「本人関与後退」を懸念、AI時代の消費者保護強化求める。個人情報保護法改正成立、全国消団連が声明

 改正個人情報保護法が7月10日の参議院本会議で可決・成立したことを受け、一般社団法人全国消費者団体連絡会(全国消団連)は7月13日、デジタル大臣や消費者担当大臣、個人情報保護委員会などに対し、声明を提出し、消費者保護のさらなる強化を求めた。


 今回成立した改正法は、デジタル化や人工知能(AI)の急速な発展を踏まえ、個人情報の利活用を促進するとともに、制度の見直しなどを図る内容。国会審議では、AIの発展に伴う個人情報保護のあり方やデータ利活用とのバランスについて議論が行われ、衆参両院で付帯決議も採択された。
 一方、全国消団連は声明の中で、「データ利活用の拡大に伴い、個人の権利利益を侵害するリスクは高まっている」と指摘。今回の改正には、AI開発や統計利用などを理由として本人の同意を不要とする例外規定の拡大や、要配慮個人情報の取り扱いの緩和、情報漏えい時の本人通知義務の緩和などが盛り込まれたことから、「本人が自らの情報利用を把握し、関与する機会が後退する恐れがある」と懸念を示した。
 また、新たに導入される課徴金制度についても、安全管理措置義務違反が対象外となっている点を問題視。
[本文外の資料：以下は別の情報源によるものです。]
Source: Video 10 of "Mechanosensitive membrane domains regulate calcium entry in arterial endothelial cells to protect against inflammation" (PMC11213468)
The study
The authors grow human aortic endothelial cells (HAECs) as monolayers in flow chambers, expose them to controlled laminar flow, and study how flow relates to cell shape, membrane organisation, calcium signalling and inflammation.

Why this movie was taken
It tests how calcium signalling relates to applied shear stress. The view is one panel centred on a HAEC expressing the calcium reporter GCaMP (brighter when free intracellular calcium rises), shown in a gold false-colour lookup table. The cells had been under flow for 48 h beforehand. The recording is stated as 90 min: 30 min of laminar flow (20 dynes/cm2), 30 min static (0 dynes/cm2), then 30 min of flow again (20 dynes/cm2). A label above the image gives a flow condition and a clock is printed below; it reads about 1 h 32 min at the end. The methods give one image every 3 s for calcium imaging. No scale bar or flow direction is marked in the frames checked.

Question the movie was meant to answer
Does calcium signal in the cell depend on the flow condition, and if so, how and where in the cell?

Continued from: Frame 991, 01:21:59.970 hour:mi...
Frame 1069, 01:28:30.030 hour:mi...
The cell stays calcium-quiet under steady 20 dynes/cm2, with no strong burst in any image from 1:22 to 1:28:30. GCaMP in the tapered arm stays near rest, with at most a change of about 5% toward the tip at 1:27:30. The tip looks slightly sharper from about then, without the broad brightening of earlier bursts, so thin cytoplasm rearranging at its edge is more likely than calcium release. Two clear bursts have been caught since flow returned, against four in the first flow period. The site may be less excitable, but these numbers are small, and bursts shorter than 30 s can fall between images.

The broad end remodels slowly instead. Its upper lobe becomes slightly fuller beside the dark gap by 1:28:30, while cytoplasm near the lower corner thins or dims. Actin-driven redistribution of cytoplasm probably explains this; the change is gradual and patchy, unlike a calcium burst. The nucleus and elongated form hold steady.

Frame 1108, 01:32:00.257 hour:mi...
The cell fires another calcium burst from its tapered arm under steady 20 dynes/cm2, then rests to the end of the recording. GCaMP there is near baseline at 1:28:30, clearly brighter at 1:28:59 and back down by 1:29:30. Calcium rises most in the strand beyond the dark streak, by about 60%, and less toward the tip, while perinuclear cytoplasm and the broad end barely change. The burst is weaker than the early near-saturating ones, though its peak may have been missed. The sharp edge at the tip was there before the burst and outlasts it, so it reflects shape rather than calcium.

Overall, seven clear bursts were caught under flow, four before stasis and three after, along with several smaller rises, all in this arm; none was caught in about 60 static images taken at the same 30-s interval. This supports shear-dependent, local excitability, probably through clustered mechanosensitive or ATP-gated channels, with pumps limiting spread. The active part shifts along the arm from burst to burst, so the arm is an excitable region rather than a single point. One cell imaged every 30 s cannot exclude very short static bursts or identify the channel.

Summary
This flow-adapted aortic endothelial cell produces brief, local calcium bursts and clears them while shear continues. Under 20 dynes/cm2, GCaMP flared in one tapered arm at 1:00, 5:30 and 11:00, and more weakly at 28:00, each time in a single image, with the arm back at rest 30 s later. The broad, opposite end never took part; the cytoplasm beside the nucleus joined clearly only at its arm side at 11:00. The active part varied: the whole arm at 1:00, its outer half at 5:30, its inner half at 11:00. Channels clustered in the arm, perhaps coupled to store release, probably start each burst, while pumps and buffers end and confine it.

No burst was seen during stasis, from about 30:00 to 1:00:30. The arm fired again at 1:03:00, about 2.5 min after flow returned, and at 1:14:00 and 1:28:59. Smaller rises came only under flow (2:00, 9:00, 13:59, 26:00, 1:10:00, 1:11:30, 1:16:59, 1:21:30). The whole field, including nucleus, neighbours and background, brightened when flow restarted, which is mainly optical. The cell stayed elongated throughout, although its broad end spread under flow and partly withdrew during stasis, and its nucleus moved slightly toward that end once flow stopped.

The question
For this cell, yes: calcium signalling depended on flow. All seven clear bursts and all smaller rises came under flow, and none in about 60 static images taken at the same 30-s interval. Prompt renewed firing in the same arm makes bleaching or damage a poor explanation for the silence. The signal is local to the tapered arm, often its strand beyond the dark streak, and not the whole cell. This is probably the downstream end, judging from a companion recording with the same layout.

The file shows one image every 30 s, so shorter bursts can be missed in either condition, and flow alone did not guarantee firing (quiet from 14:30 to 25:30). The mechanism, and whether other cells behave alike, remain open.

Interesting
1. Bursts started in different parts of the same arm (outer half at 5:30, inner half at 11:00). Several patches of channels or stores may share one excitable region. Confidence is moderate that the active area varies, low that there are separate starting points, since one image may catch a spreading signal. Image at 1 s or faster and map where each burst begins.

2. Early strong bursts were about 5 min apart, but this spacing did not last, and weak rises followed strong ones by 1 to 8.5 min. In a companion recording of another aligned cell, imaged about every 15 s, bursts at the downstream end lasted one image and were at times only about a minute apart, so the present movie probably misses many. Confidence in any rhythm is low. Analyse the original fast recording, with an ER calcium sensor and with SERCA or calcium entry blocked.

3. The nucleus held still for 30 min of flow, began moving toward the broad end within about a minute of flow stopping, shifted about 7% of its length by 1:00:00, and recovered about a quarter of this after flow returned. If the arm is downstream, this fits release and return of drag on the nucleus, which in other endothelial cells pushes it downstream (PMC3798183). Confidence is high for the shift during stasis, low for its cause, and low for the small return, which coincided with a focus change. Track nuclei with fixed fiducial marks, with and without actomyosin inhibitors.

近年発生している大規模な個人情報漏えいの多くは、安全管理体制の不備が原因であるとして、「十分な抑止効果は期待できない」と制度の見直しを求めている。
 さらに、全国消団連が以前から要望してきた「適格消費者団体による差止請求制度」や「集団的な被害回復制度」が改正法に盛り込まれなかったことについても、「違法・不適切な個人情報利用を迅速に止め、多数の消費者被害を回復する仕組みが不可欠」として、今後の制度整備を求めている。
 声明では、付帯決議の趣旨を踏まえ、本人同意不要の例外規定や課徴金制度の再構築、AI・プロファイリング規制の強化、子どもの個人情報保護の充実などについて、法の見直し時期を待たず速やかに検討を開始するよう要請。あわせて、今後策定される個人情報保護委員会規則やガイドラインについても、消費者団体を含めた公開の議論を行い、透明性の高い制度運営を実現するよう求めている。
 AIやビッグデータの活用が急速に広がる中、個人情報の利活用と消費者の権利保護をどう両立させるかは今後の大きな課題。改正法成立を1つの節目として、制度運用や追加的な法整備に向けた議論が引き続き注目される。